Lou cogió la caña y vaciló.

– ¿Necesitas ayuda?

– Puedo hacerlo sola.

– Mira, esto es una caña del sur y supongo que tú estás acostumbrada a las modernas cañas norteñas.

– Tienes razón, eso es lo que uso: caña norteña.

En su honor, Diamond no esbozó ni una sola sonrisa sino que cogió la caña, le enseñó a sujetarla y luego la lanzó con una técnica casi perfecta.

Lou observó los movimientos con atención, llevó a cabo un par de lanzamientos de práctica y luego hizo uno bastante bueno.

– Vaya, éste ha sido casi tan bueno como los míos -dijo Diamond con la debida modestia sureña.

– En un par de minutos más lo haré mejor que tú -afirmó ella con timidez.

– Todavía tienes que pescar algo -replicó Diamond animosamente.

Media hora más tarde él había pescado su tercera lubina y la acercó a la orilla mediante movimientos regulares. Lou lo miraba completamente impresionada por su habilidad, pero era una muchacha muy competitiva y duplicó sus esfuerzos para vencer a su compañero de pesca.

Al final, su caña se tensó y la arrastró hacia el agua. Con un fuerte tirón, la levantó y un grueso siluro asomó medio cuerpo fuera del agua.

– ¡Cielo santo! -exclamó Diamond al ver que el pez saltaba y volvía a sumergirse en el agua-. Es el siluro más grande que he visto en mi vida. -Hizo ademán de coger la caña.

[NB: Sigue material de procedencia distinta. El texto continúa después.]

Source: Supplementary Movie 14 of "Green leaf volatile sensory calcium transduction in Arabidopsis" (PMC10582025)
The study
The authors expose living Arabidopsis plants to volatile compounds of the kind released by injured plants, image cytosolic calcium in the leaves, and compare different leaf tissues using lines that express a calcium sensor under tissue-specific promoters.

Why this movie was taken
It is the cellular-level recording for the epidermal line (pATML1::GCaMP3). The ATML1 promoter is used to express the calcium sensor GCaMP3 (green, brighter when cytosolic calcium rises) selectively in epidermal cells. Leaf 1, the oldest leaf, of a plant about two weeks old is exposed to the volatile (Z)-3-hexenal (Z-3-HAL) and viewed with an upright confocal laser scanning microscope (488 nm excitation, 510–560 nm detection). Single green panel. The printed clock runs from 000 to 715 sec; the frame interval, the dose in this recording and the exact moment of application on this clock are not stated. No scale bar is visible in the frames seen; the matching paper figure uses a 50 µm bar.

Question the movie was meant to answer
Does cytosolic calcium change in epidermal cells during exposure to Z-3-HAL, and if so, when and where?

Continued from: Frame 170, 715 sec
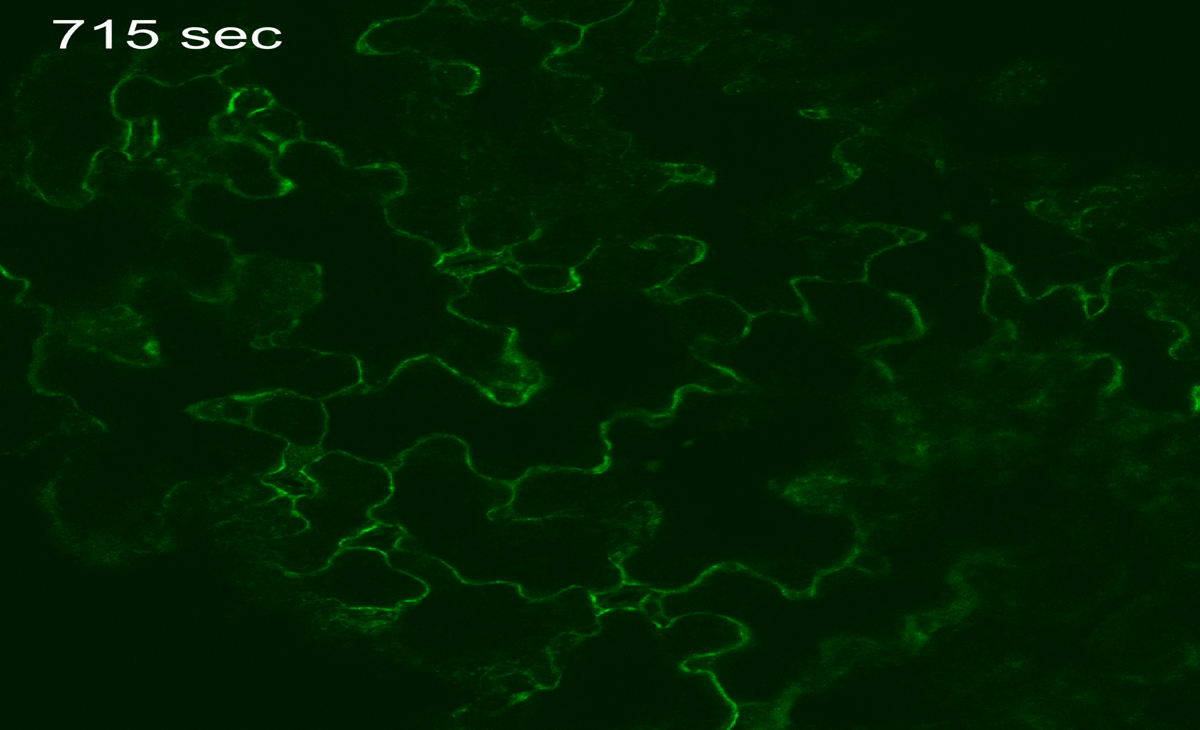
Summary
Pavement cells and stomata form the leaf's outer layer. Their pumps and exchangers normally keep cytosolic calcium low, and GCaMP3 brightens when calcium enters faster than it is removed. The large vacuole confines cytosol to a thin layer, so the response appears mainly as lobed cell margins.

From 0 to about 186 sec the epidermis stayed near rest; the faint patches that came and went were mostly leaf movement. From about 215 sec margins across the field brightened, and by 372 sec many pavement cells reported raised calcium. The rise was gradual, with no visible front, spike or oscillation. Along margins that stayed in the section it continued at a nearly steady pace to the end at 715 sec, without plateau or recovery. Entry probably exceeded removal throughout.

Leaf movement changed which margins were sampled, notably around 150–160, 512–545 and 609–622 sec. However, GCaMP3 kept rising between these shifts: by about a tenth from 558 to 600 sec and about a fifth from 626 to 715 sec, with the view nearly constant.

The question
Yes, cytosolic calcium very probably rises in epidermal cells during this recording, but the movie answers the question only partly. Frames at 0 and 186 sec show the resting state; those from 215 to 372 sec show the onset, and those to 715 sec show the continuing climb. Stomata and pavement margins faintly traced at 0 sec are the ones that later brighten, so a similar section was in view and focus alone is unlikely to explain the gain. The response is widespread, in pavement cells and around stomata, and most of the field starts within a few tens of seconds. The delay after Z-3-HAL cannot be given, its causal role needs a solvent control, and focus shifts prevent precise cell-by-cell timing.

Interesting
First, calcium climbs for about eight minutes instead of peaking. In the study's companion cellular recording of the guard cell line (Movie 12), signal peaks within tens of seconds of onset and then declines, whereas the whole-leaf epidermal recording (Movie 11) also climbs for minutes. Continued influx as the volatile accumulates, or impaired removal by a reactive aldehyde, could explain the ramp. The ramp is fairly certain; its cause is unknown, and dose and exposure may differ between recordings. Washing out the volatile and using a ratiometric sensor would help.

Second, the rise has no travelling front, unlike the mesophyll companion (Movie 13), where brightening sweeps across the field in about a minute. Each epidermal cell may respond to volatile arriving locally rather than to a relay from neighbours. I am moderately sure of the pattern. Rapid focal stacks, local exposure and blocked plasmodesmata would test it.

Third, the stomata, recognisable by paired lines around a slit, are faintly visible at 0 sec and among the brightest structures later, yet show no clear lead over pavement cells. Denser cytosol or stronger expression could explain their brightness. Stomata can be an entry route for volatiles [PMC9528081], but this movie does not show entry there. Imaging guard cells and pavement cells together with a ratiometric sensor, in plants with open and closed stomata, would separate these possibilities.

– ¡Lo tengo, Diamond! -gritó Lou. El muchacho dio un paso atrás y observó la lucha, bastante equilibrada, entre la chica y el pez. Al principio Lou parecía ir ganando, el sedal se tensaba y luego se aflojaba, mientras Diamond le daba consejos y le dedicaba palabras de aliento. Lou resbaló y se deslizó por el inestable muelle, una de las veces estuvo a punto de caer al agua, antes de que Diamond la agarrara por el peto y la arrastrara hacia él.

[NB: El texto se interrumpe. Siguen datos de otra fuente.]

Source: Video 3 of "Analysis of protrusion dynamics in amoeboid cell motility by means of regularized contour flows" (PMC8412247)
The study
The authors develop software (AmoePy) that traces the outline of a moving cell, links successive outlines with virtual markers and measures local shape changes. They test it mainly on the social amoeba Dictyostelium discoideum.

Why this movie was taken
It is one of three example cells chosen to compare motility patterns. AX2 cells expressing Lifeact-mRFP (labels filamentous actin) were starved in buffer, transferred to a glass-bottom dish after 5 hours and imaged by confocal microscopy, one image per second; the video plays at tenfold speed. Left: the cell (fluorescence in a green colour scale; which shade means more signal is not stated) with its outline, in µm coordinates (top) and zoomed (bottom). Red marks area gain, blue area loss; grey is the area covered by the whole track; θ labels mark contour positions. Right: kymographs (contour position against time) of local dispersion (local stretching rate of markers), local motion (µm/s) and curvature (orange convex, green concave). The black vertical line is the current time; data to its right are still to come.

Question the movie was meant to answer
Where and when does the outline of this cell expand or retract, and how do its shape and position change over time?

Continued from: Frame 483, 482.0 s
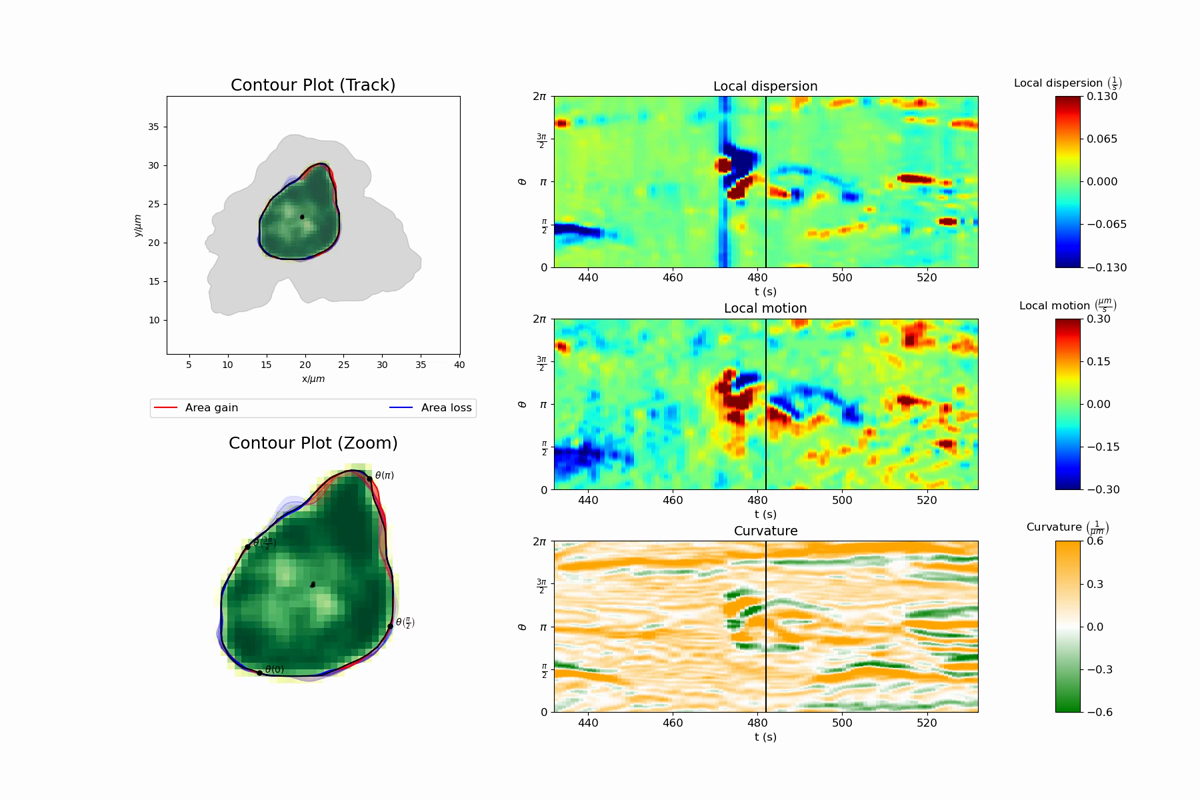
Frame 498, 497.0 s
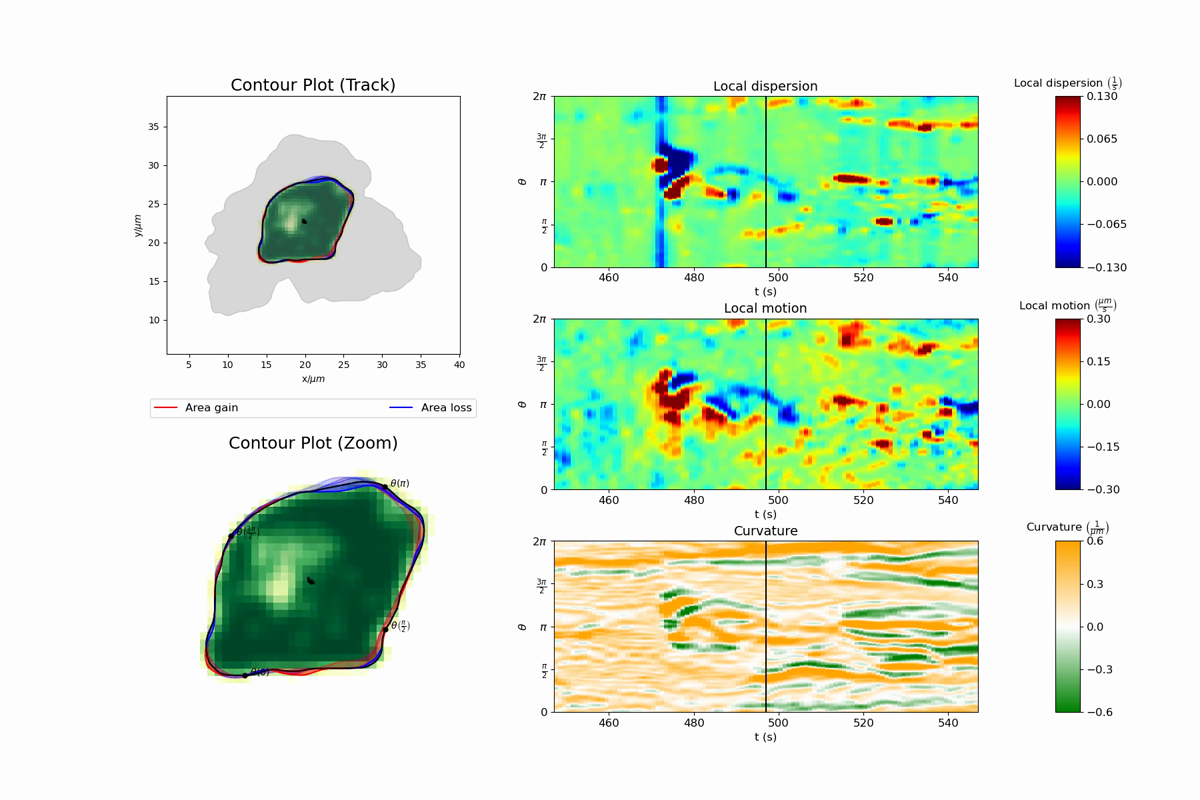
The cell loses the single front it had just gained and spreads into a squat, four-cornered shape with no clear winner. First the lobe's tip at θ(π) withdraws while advance slides down its θ(π/2)-facing flank, ending in a short knob at about 487 s. That knob stretches its contour, then is absorbed by 490 s with local shortening. Advance and retraction move along the contour together, so actin assembly probably shifted sideways as the older tip lost support. A second, blunter push at the same shoulder follows near 494 s.

Meanwhile the previously quiet opposite side becomes active: a modest corner forms beside θ(0) from about 484 s, and another sharpens below θ(π/2) after 492 s, still gaining area. The centroid moves under 1 µm, so this is reshaping, not travel; the polarity at 482 s was brief.

The scattered pale patches gather into one off-centre region, toward θ(3π/2). If pale means less Lifeact, organelles have probably regrouped away from the lobe, though focus could contribute.

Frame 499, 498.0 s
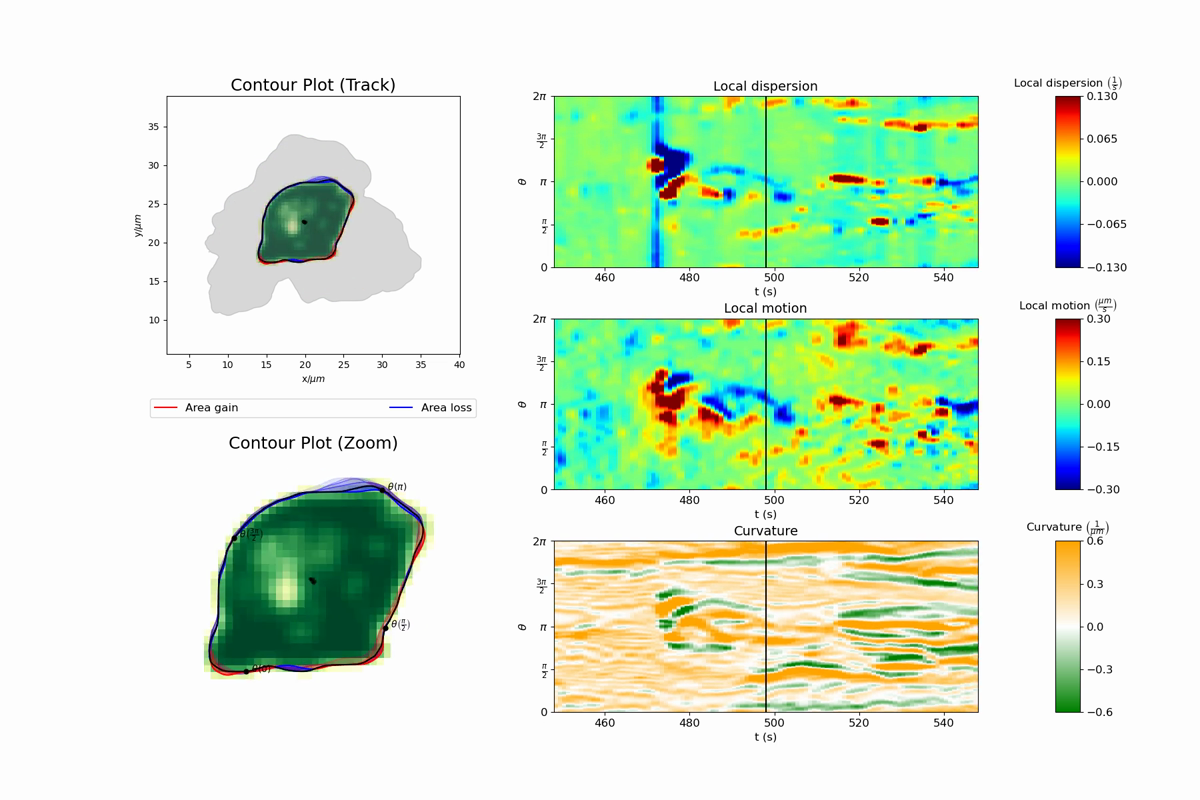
The cell keeps its squat, four-cornered shape over this one second, with no new front and no appreciable centroid movement. The old lobe continues to fade: the edge from θ(π) toward θ(3π/2) still loses area at roughly 0.1-0.2 µm/s, its contour shortening only mildly. This is probably slow withdrawal under cortical tension after actin assembly there declined, rather than a sudden loss of adhesion. Slight gains at the shoulder between θ(π) and θ(π/2) and at the θ(0) corner are too small to count as new pseudopods, so the contest remains unresolved.

The pale interior region stays where it was, off-centre toward θ(3π/2), although its paler extent shrinks somewhat. If pale means less Lifeact, the organelles have kept their place; so small a change in one second could be small organelles crossing the focal plane or frame-to-frame noise.

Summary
This starved Dictyostelium cell moves by trial and error: local protrusions, probably actin-driven, compete, and cortical tension, probably myosin-assisted, pulls in the losers. Two opposing pseudopods, growing together at first, lengthened the cell (0-41 s). One end won, split, and drew the cell about 4 µm along (104-133 s). The fork then collapsed near 138 s, and a new front grew from formerly quiet flank (152-193 s). The θ(π/2) corner surged and failed (198-220 s), and protrusion swept along the next front before all fronts withdrew (220-278 s). After about 20 s of rest, a new arm grew almost opposite the last corner (302-320 s), then became the trailing side by 372 s. Three corners competed until they withdrew one after another (372-450 s). A second pause, during which the outline still slowly shrank, ended in rapid protrusion near θ(π) (471-482 s), then a four-cornered shape without a winner (498 s). The cell reshaped extensively but finished only about 2-3 µm from its start.

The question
The movie answers it partly. It shows clearly where and when the outline changes: opposing bursts (41 s), polarised travel with a retracting rear (133 s), a new flank front (163 s), a former arm retracting while opposite corners advance (372 s), near-rounding (278, 450-471 s) and renewed protrusion (472-482 s). Expansion and retraction last seconds to tens of seconds and move among sites, so the centroid wanders with little net travel. Outlined area, near 150-190 µm² while the cell is spread, falls to about 100 and later 77 µm² when it compacts. Rates above 0.3 µm/s saturate (single tips reach about 1 µm/s), and the jumps at 138 and 472 s may reflect missed frames, focus or outline detection. The outline gives no height, adhesion or force, so causes remain inferred.

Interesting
1. The cell twice became compact and lacked any front for about 20 s (from 278 and 450 s), then repolarised. The first pause was nearly still; in the second the outline kept shrinking by about a sixth. This could reflect an excitable signalling network resetting, or a response to cAMP. The pauses are clear; their cause is uncertain. Longer recordings with Ras or PIP3 reporters, with and without controlled cAMP, would test this.

2. Advance often slid sideways from a failing tip to its neighbouring edge (238-245, 385-393, 482-487 s), suggesting travelling actin assembly. I am moderately confident of the shift, less so of the mechanism. TIRF imaging of Lifeact with an Arp2/3 or SCAR reporter, and Arp2/3 inhibition, would test it.

3. Interior patches, pale if pale means little Lifeact, change with cell shape. One persisted through most of the first pause and faded at 295-299 s, just before the new arm began; in the second compaction the pale area more than doubled as the outline shrank (450-470 s). The focal plane may cut a taller, organelle-rich cell, or vacuoles may rearrange or discharge. The first patch fluctuated without clear filling, so confidence in a contractile vacuole is low. A vacuole marker such as dajumin-GFP, z-stacks and osmotic shifts would distinguish these.

Sin embargo, al final, Lou se cansó y reconoció con voz entrecortada:

– Necesito ayuda.

Tirando los dos a la vez de la caña y del sedal consiguieron arrastrar el pez hasta la orilla. Diamond se agachó, lo sacó del agua y lo dejó caer sobre los tablones, donde estuvo dando coletazos a un lado y a otro. Con lo carnoso y grueso que era, dijo que sería un buen manjar. Lou se agachó y observó orgullosa su presa, aunque la hubieran ayudado a conseguirla. Mientras miraba atentamente al pez, éste coleteó una vez más, saltó en el aire, escupió agua y entonces el anzuelo se le salió de la boca. Lou gritó y dio un respingo, chocó contra Diamond y los dos cayeron al agua. Salieron a la superficie farfullando y vieron cómo el siluro se acercaba al borde del muelle, caía al agua y desaparecía en un abrir y cerrar de ojos. Diamond y Lou se miraron el uno al otro por un angustioso instante y luego comenzaron a salpicarse mientras sus carcajadas resonaban en las montañas circundantes.

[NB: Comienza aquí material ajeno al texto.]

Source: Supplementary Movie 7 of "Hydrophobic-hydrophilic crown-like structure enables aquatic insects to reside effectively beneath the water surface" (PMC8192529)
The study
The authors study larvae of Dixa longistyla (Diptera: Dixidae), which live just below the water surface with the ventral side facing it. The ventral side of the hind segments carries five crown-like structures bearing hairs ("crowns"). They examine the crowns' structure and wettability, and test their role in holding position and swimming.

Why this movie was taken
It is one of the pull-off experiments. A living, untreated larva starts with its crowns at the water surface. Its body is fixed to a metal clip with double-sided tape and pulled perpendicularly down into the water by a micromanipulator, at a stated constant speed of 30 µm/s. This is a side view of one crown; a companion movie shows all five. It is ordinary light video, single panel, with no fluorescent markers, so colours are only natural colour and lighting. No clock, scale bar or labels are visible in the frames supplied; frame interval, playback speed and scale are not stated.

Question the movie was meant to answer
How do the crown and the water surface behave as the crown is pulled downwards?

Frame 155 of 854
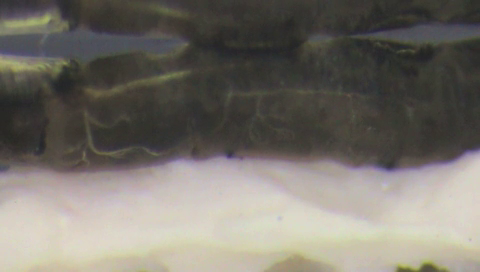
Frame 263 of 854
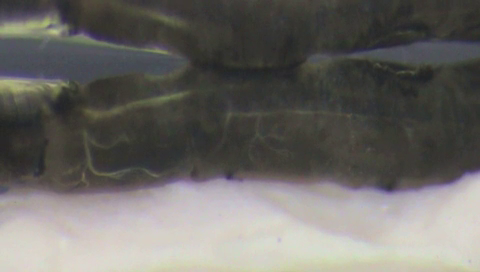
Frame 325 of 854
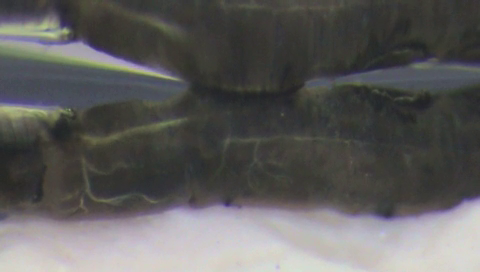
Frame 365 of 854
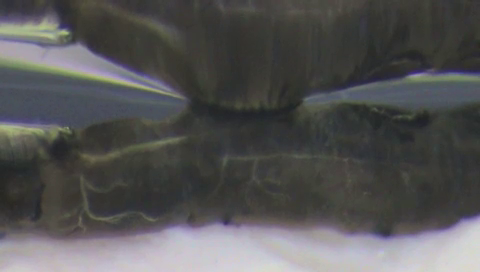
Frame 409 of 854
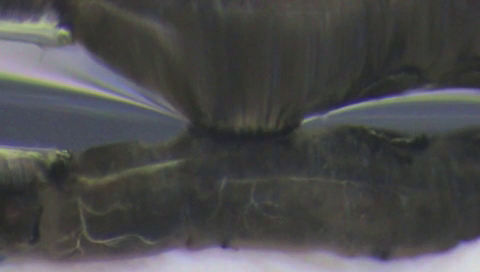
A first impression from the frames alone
Crown glint vanishes on joining the air and is back at once after release, suggesting a retained air layer. A bright strip lies within the submerged crown, becomes a closed ring-like glint and darkens as the crown joins the surface (about 115-122), and is present again in the first images after release (671, 817), with no domed or escaping bubble. Underwater air layers on repellent surfaces are known to look silvery. If this is air, the crown carries a primed dry patch that can rejoin the surface without first having to dry. Shiny wet cuticle under changed lighting is not excluded.

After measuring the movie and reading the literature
One midge crown may keep air underwater
In one midge larva, a bright strip in the crown that grips the water surface went dark as the crown joined the surface and was back in the first image after it was pulled off, which could be a thin pocket of kept air, but nobody has tested whether it is air.

No movie here tests whether the bright strip is gas: that needs degassed water, pressure, a wetting agent or varied light, and could not be run. The claim below is therefore limited to one crown.

Meniscus midge larvae hang from the water surface by five hairy crowns. In this movie a mounted larva rises until its hindmost crown joins the surface, then is pulled down until the crown lets go.

The glint change is real: 1 of 1 joining. In a box moving with the body it reads 117 at frame 115, 66 at 117 and 53 at 121, while the terminal cylinder, trachea, body wall and second crown change by at most about two levels from 115 to 117. After release it is back in the first decoded frame (126 at 671). The cylinder brightens then too, so lighting accounts for part of the return.

Two details of the first reading were wrong. The 'ring' is the crown with its mirror image in the surface. And the movie is cut: frames after 717 match those before 671, so the second release is probably a replay. Both returns also fall on cuts.

Is it air? Slightly more likely than not, about 55%. For it: the abrupt local loss, and the white lobed sheet that the mirror image shows on the crown's top. In Movie 3, 2 of 5 submerged crowns have strong bright centres. Against it: the other 3 of 5 do not, the one crown in Movie 4 has dark, wet-looking hairs, and the crown's centre was measured as superhydrophilic. Light redirected by the meniscus from shiny wet hairs remains a serious rival, about 35%.

The claim that kept air primes rejoining is not supported. All 5 of 5 crowns in Movie 3 rejoined, including the 3 with only thin rims, one of them among the first. A thin rim might still edge a flat air film, so this is evidence against, not a refutation.

The source paper shows the strip in Fig 5b and bright centres in Fig 4a without comment, and says that larvae do not rely on bubbles. Figs 1, 3, 6 and 8 were not seen as images. The nearest paper opened concerns mosquito siphon lobes, which fold under water, open on the surface and tend to hold a bubble. What is left as new is possible air retention in a non-respiratory crown, a modest case of a known kind.

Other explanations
1. Reflection from wet cuticle or hair bundles, redirected when the meniscus forms and restored when it goes (about 35%). For: light paths change at both moments; the cylinder rises 24-29 levels at release; Movie 4 hairs look wet. Against: controls flat at 115 to 117; broad bright sheet in the mirror image. Untested by light angle.
2. Surface-reflection artefact (about 5%). For: the 'ring' is crown plus mirror image. Against: strip present at frames 1 and 853, far from the surface.
3. Splice or compression artefact (about 3%). For: four cuts, replayed release, and both returns fall on cuts (671, 817). Against: the 115 to 117 loss is not at a listed cut; the strip is stable for tens of frames.
Qualification to the air reading: air could come from mounting or handling rather than being normally kept. The movies do not separate these.

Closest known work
Nearest opened paper: PMC5316934 (passages). Aedes togoi siphon lobes are hydrophobic, fold to a hollow cone under water, spread on the surface, and tend to hold an air bubble. Same: hydrophobic flaps that open on the surface. Different: a respiratory siphon whose bubble comes from the spiracle, another family. Left as new: possible air kept in a non-respiratory Dixa crown after pull-off, seen in 1 crown here and possibly 2 of 5 in Movie 3. PMC8192529 (source, opened): shows the strip, does not discuss it. PMC8874901 (passages): says insect hairs stabilise bubbles and that bubbles aid reversible underwater adhesion; robotic. Abstract only, not opened: PMC8545753 (ladybird pad bubble), PMC5453153 (silvery sheen of a plastron), PMC3148060 (Notonecta air film). Six searches found no Dixidae paper on this; older non-open literature was not reachable.

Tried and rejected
Global lighting change at joining: rejected by four control boxes. At release it is not rejected, since the cylinder brightened too. Drift: body-tracked boxes, template correlation 0.95-0.97 around joining; the tracker slipped about 28 px sideways at 701-715, so those values rest on the pictures. Two independent releases: rejected as a probable replay. Ring as outline of an air film: rejected, it is crown plus mirror image. Priming of reattachment: not supported by Movie 3. Movie 3 boxes are fixed, so values from frame 370 onward, when the larva moves, are approximate. No calls remained for further tests at the second submission.

Lou estaba sentada delante de la chimenea mientras Diamond avivaba el fuego para que se secaran. El muchacho fue a buscar una manta vieja que a Lou le pareció que olía a Jeb, a moho o a ambos, pero le dio las gracias cuando se la puso sobre los hombros. Por dentro, la casa estaba sorprendentemente limpia y ordenada, aunque había pocos muebles y se notaba que eran de fabricación casera. En la pared Lou vio una foto vieja de Diamond con un hombre que supuso era su padre. No había ninguna fotografía que pudiera atribuir a su madre. Mientras el fuego iba tomando cuerpo, Jeb se tumbó junto a ella y empezó a perseguir unas pulgas que tenía en el pelaje.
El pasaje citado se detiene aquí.